■ THE TASK
Search for the word "ANANAS" in the entries. Each line that holds it should be copied.

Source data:
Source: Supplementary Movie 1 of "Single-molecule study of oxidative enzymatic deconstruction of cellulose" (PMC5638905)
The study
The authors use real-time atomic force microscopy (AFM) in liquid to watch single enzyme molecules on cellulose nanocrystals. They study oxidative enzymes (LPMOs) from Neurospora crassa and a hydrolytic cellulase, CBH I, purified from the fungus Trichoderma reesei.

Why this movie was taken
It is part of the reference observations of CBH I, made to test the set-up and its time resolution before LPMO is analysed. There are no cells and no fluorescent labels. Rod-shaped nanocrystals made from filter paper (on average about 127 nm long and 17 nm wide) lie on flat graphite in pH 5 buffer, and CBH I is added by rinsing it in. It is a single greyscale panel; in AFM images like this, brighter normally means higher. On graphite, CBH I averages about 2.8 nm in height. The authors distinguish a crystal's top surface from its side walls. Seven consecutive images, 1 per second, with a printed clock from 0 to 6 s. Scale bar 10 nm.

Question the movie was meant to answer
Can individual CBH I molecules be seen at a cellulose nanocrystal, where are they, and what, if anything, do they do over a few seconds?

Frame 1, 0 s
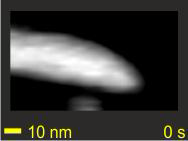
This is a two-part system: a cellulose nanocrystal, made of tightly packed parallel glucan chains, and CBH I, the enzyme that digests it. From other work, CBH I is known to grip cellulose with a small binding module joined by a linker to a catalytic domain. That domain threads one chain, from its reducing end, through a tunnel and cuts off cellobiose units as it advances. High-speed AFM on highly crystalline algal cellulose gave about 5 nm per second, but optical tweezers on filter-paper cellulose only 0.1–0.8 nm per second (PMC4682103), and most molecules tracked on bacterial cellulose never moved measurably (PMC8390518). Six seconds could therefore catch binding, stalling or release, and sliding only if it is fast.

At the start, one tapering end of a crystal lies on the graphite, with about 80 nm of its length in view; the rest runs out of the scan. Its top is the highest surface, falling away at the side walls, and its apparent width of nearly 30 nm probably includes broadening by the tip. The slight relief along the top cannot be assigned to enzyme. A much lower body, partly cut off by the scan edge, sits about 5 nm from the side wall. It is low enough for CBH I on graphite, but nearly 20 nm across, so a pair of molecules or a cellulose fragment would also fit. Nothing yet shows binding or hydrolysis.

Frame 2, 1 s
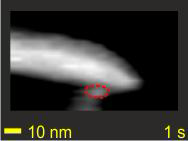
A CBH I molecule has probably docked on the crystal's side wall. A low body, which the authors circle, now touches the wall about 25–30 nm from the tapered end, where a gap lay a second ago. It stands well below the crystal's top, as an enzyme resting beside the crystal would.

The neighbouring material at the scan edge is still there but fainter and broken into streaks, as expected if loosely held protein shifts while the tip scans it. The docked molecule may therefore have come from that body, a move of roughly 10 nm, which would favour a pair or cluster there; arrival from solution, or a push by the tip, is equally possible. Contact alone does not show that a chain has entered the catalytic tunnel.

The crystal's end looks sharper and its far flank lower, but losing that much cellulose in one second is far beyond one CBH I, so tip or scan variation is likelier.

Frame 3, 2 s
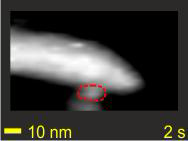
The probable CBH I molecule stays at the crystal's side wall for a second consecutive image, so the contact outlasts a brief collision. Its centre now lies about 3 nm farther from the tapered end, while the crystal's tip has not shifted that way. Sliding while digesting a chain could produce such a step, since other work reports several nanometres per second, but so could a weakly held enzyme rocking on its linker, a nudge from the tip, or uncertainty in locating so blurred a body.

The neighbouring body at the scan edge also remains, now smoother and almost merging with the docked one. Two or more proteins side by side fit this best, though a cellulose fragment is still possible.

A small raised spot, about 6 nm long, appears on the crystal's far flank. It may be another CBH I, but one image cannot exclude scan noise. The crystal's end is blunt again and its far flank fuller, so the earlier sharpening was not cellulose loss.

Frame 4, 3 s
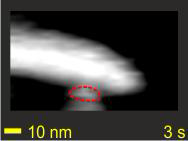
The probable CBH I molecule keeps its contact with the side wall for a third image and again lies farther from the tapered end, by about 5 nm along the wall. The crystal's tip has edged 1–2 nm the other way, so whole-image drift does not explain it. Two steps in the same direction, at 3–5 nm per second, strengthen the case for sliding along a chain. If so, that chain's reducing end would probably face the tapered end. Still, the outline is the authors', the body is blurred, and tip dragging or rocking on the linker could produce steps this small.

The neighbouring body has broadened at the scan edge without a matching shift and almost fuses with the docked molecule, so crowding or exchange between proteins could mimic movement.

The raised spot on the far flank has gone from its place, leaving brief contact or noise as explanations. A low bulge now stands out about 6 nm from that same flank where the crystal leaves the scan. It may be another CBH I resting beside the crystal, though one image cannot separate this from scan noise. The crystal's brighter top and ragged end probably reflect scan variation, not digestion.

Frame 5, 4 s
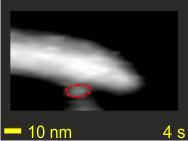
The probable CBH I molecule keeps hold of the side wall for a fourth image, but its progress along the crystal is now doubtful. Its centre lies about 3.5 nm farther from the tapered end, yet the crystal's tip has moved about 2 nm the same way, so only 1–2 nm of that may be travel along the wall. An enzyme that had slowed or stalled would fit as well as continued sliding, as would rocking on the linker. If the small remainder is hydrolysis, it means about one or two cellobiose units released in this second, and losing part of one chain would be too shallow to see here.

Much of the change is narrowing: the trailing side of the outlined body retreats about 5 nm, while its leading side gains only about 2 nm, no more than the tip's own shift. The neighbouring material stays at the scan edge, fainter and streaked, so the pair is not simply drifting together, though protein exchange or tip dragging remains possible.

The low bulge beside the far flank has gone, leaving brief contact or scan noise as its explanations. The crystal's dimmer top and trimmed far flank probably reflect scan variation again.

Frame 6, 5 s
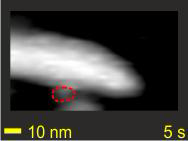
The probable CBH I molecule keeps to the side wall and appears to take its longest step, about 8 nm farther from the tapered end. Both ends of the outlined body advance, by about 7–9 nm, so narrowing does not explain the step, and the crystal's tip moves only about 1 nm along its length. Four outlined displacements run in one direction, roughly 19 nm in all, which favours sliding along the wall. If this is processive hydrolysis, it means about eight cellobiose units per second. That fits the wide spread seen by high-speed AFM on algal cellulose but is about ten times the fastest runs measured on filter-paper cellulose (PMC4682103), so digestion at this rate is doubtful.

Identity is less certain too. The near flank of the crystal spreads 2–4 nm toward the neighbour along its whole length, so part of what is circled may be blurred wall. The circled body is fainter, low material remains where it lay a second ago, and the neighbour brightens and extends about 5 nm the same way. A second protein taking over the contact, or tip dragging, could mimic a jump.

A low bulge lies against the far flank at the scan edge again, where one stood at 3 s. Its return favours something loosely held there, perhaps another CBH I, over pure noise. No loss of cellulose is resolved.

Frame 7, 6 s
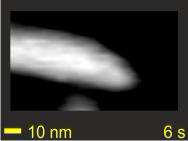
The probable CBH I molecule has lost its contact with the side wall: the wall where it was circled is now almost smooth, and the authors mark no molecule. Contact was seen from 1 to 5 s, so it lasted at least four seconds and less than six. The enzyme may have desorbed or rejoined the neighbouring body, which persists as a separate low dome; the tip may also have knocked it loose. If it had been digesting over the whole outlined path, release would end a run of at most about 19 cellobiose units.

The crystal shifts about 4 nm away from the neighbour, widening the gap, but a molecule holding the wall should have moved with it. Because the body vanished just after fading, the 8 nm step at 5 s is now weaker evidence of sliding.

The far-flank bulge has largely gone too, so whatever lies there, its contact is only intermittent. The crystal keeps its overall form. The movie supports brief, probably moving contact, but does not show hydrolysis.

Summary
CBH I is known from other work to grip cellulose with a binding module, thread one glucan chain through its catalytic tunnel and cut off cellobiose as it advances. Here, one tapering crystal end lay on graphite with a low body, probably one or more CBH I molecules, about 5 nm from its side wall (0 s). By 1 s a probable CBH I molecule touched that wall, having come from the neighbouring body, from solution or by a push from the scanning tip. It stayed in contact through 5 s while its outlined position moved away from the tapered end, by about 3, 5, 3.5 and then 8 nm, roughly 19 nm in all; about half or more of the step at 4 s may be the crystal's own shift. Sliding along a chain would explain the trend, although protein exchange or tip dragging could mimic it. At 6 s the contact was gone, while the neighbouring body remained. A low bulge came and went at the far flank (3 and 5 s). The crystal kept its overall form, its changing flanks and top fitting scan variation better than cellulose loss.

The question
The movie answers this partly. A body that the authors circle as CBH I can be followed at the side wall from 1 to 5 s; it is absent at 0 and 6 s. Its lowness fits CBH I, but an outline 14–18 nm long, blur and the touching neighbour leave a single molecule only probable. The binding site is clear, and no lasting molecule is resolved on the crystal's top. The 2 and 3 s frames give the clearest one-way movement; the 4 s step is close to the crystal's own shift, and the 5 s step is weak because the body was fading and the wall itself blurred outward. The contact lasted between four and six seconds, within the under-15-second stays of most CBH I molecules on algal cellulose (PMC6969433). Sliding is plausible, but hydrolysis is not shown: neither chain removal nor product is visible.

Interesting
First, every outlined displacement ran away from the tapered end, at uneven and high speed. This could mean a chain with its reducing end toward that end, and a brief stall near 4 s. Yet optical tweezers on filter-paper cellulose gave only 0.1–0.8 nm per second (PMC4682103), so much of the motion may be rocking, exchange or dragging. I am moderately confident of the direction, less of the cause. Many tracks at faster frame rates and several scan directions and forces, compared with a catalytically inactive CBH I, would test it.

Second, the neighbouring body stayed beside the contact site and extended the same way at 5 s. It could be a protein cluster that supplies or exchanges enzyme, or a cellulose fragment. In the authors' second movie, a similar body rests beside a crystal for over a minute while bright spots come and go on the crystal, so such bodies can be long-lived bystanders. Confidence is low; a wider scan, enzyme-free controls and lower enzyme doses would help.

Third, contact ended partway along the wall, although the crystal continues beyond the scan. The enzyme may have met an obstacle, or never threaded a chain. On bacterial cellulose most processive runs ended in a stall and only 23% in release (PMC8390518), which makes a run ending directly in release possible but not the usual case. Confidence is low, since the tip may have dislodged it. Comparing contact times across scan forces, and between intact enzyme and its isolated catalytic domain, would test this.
---
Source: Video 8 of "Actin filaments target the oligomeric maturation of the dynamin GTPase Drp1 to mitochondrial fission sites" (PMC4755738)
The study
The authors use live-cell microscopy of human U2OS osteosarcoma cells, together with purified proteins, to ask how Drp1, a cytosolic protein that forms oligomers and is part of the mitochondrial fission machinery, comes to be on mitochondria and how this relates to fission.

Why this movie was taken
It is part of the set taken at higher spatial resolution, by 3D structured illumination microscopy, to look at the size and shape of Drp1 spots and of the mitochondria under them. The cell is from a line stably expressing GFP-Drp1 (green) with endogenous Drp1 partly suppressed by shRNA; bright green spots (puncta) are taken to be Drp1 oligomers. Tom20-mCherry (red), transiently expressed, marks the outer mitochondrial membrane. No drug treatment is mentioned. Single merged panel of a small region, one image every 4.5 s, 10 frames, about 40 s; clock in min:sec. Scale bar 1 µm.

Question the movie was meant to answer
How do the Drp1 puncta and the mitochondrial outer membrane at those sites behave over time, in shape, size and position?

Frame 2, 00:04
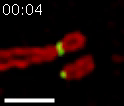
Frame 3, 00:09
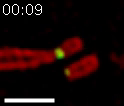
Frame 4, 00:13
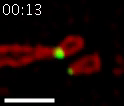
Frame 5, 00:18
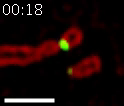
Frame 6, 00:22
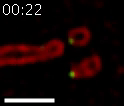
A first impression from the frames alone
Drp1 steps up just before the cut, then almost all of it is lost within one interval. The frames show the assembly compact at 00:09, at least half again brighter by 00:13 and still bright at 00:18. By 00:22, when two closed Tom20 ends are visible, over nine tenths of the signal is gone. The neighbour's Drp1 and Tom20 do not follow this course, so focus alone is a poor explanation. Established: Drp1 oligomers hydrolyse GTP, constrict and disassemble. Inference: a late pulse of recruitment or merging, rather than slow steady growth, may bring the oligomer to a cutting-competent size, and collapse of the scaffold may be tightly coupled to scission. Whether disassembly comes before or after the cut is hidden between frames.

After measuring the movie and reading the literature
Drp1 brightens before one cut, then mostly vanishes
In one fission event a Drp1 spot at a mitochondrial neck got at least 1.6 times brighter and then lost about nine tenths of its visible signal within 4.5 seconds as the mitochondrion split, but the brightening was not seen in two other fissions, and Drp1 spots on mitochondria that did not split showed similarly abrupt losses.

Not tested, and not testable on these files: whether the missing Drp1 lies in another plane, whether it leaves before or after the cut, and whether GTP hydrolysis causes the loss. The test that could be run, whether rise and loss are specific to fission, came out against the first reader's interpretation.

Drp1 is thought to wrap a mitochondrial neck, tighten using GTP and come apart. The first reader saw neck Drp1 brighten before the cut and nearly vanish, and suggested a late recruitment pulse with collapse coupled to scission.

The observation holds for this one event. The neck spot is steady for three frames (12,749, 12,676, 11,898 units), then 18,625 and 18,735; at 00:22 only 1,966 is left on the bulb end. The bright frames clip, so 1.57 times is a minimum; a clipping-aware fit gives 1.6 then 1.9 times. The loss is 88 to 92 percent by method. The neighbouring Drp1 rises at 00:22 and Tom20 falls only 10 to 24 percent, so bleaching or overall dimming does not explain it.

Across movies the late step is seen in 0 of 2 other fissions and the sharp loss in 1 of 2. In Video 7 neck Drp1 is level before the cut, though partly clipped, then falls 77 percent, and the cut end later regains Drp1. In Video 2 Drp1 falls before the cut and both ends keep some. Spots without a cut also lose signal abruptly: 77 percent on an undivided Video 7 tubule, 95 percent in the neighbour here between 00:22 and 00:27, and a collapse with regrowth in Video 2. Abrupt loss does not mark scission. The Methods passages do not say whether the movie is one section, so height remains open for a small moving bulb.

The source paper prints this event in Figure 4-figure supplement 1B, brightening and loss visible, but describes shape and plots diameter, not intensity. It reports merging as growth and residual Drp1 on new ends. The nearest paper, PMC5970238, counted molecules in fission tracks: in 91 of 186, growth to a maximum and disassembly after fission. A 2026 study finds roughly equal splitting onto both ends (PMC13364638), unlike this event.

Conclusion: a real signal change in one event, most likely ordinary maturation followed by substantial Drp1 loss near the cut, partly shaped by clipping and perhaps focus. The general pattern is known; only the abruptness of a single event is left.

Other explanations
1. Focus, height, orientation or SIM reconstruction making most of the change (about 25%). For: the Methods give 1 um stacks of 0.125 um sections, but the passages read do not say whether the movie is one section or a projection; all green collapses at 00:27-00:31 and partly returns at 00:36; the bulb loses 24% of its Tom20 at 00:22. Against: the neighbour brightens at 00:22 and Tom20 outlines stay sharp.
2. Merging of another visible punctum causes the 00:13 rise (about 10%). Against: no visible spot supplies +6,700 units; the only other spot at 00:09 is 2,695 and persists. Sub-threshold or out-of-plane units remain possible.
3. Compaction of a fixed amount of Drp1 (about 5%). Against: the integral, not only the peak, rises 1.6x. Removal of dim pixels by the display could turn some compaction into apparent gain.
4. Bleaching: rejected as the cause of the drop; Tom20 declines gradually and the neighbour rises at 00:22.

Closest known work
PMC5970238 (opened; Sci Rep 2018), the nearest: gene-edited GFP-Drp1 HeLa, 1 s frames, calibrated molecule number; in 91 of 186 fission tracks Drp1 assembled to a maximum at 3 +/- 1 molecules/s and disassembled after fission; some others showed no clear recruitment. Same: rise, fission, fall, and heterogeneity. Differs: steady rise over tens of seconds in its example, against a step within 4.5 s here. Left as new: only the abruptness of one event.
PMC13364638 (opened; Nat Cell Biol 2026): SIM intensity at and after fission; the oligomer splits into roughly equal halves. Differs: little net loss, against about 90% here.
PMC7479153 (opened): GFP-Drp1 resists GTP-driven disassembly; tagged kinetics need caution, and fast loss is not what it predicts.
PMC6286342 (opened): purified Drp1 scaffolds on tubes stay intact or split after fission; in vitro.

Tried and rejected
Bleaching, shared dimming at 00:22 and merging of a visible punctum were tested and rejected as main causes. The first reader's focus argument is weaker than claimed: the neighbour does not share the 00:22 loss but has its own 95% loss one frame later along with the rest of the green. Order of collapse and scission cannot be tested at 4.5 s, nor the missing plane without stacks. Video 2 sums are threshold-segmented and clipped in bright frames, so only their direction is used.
* * *
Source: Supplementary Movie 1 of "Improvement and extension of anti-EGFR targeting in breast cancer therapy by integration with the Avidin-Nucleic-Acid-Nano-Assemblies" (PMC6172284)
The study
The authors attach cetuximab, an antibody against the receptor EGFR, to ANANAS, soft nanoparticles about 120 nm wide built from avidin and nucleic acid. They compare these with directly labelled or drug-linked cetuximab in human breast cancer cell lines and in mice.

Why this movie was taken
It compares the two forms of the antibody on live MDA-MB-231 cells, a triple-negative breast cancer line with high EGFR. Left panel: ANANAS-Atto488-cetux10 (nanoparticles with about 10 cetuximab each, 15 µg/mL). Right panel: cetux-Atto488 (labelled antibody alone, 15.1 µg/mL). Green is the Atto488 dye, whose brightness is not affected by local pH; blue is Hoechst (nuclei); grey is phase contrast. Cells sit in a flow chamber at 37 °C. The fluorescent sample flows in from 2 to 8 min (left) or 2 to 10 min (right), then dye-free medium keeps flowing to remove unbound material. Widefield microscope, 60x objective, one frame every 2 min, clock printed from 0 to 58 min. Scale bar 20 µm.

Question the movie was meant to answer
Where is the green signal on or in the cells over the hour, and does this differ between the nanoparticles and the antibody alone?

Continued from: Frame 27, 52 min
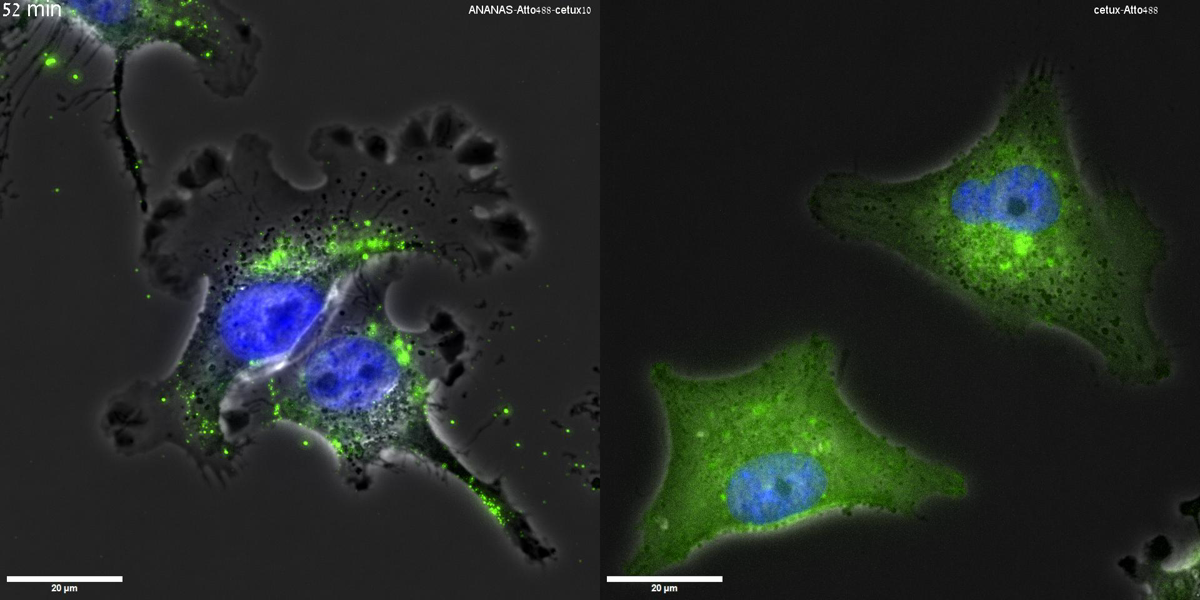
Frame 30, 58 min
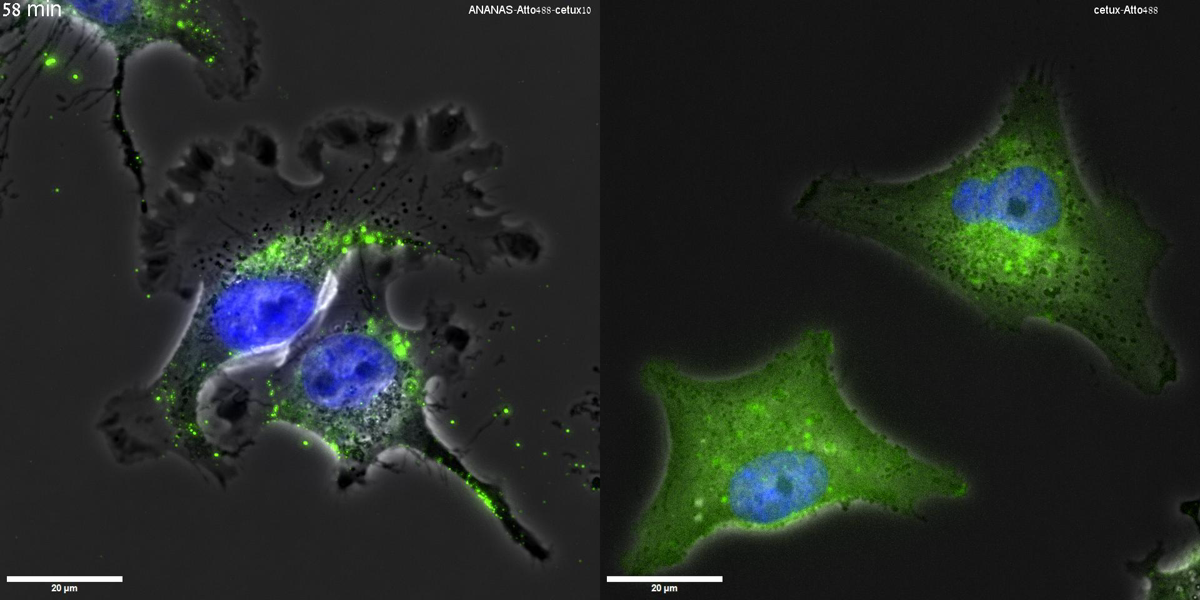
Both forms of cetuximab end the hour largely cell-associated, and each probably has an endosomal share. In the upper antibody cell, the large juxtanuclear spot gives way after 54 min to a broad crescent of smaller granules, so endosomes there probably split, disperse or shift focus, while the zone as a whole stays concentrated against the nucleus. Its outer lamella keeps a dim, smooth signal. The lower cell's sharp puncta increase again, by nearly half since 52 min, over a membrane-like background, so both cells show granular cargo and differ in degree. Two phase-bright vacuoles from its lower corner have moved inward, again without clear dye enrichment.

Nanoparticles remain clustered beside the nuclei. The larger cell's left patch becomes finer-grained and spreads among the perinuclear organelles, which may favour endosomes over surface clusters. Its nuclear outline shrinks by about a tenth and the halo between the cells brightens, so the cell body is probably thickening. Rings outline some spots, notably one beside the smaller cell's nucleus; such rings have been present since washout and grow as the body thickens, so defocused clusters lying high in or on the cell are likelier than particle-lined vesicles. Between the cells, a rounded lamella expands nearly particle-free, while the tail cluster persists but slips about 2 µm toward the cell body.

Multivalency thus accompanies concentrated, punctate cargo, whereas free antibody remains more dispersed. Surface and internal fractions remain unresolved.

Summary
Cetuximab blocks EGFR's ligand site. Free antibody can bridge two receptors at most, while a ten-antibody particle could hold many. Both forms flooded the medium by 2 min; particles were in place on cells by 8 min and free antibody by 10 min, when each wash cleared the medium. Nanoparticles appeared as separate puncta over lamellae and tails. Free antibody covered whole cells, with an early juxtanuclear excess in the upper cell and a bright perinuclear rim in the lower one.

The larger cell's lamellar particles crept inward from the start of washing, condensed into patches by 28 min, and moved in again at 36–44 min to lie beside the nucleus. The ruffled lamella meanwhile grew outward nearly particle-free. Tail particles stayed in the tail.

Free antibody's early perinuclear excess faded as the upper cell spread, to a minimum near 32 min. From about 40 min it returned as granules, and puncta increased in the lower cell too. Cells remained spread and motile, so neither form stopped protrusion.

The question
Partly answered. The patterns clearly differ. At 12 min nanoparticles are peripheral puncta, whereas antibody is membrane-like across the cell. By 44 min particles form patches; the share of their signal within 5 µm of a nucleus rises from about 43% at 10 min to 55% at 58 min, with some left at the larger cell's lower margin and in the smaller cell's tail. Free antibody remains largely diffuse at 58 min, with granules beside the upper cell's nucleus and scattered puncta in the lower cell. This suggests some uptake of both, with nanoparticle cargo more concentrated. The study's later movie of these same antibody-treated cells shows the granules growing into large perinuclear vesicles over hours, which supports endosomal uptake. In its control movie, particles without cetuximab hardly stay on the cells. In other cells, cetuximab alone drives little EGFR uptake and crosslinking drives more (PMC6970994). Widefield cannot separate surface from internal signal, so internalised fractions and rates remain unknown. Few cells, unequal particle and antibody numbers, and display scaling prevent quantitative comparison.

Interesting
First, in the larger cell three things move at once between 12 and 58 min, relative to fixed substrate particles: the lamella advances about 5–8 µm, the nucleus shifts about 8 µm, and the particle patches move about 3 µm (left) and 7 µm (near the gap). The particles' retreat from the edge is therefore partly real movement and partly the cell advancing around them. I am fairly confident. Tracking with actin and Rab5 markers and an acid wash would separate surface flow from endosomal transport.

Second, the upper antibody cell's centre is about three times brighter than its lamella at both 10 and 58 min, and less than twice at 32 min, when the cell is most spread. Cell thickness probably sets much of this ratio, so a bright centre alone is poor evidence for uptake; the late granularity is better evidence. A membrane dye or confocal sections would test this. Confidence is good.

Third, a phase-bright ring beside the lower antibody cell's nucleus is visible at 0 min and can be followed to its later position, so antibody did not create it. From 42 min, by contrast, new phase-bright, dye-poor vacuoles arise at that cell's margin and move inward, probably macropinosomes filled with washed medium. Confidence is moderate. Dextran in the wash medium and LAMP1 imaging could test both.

■ WRITTEN RESPONSE
The authors attach cetuximab, an antibody against the receptor EGFR, to ANANAS, soft nanoparticles about 120 nm wide built from avidin and nucleic acid. They compare these with directly labelled or drug-linked cetuximab in human breast cancer cell lines and in mice.
It compares the two forms of the antibody on live MDA-MB-231 cells, a triple-negative breast cancer line with high EGFR. Left panel: ANANAS-Atto488-cetux10 (nanoparticles with about 10 cetuximab each, 15 µg/mL). Right panel: cetux-Atto488 (labelled antibody alone, 15.1 µg/mL). Green is the Atto488 dye, whose brightness is not affected by local pH; blue is Hoechst (nuclei); grey is phase contrast. Cells sit in a flow chamber at 37 °C. The fluorescent sample flows in from 2 to 8 min (left) or 2 to 10 min (right), then dye-free medium keeps flowing to remove unbound material. Widefield microscope, 60x objective, one frame every 2 min, clock printed from 0 to 58 min. Scale bar 20 µm.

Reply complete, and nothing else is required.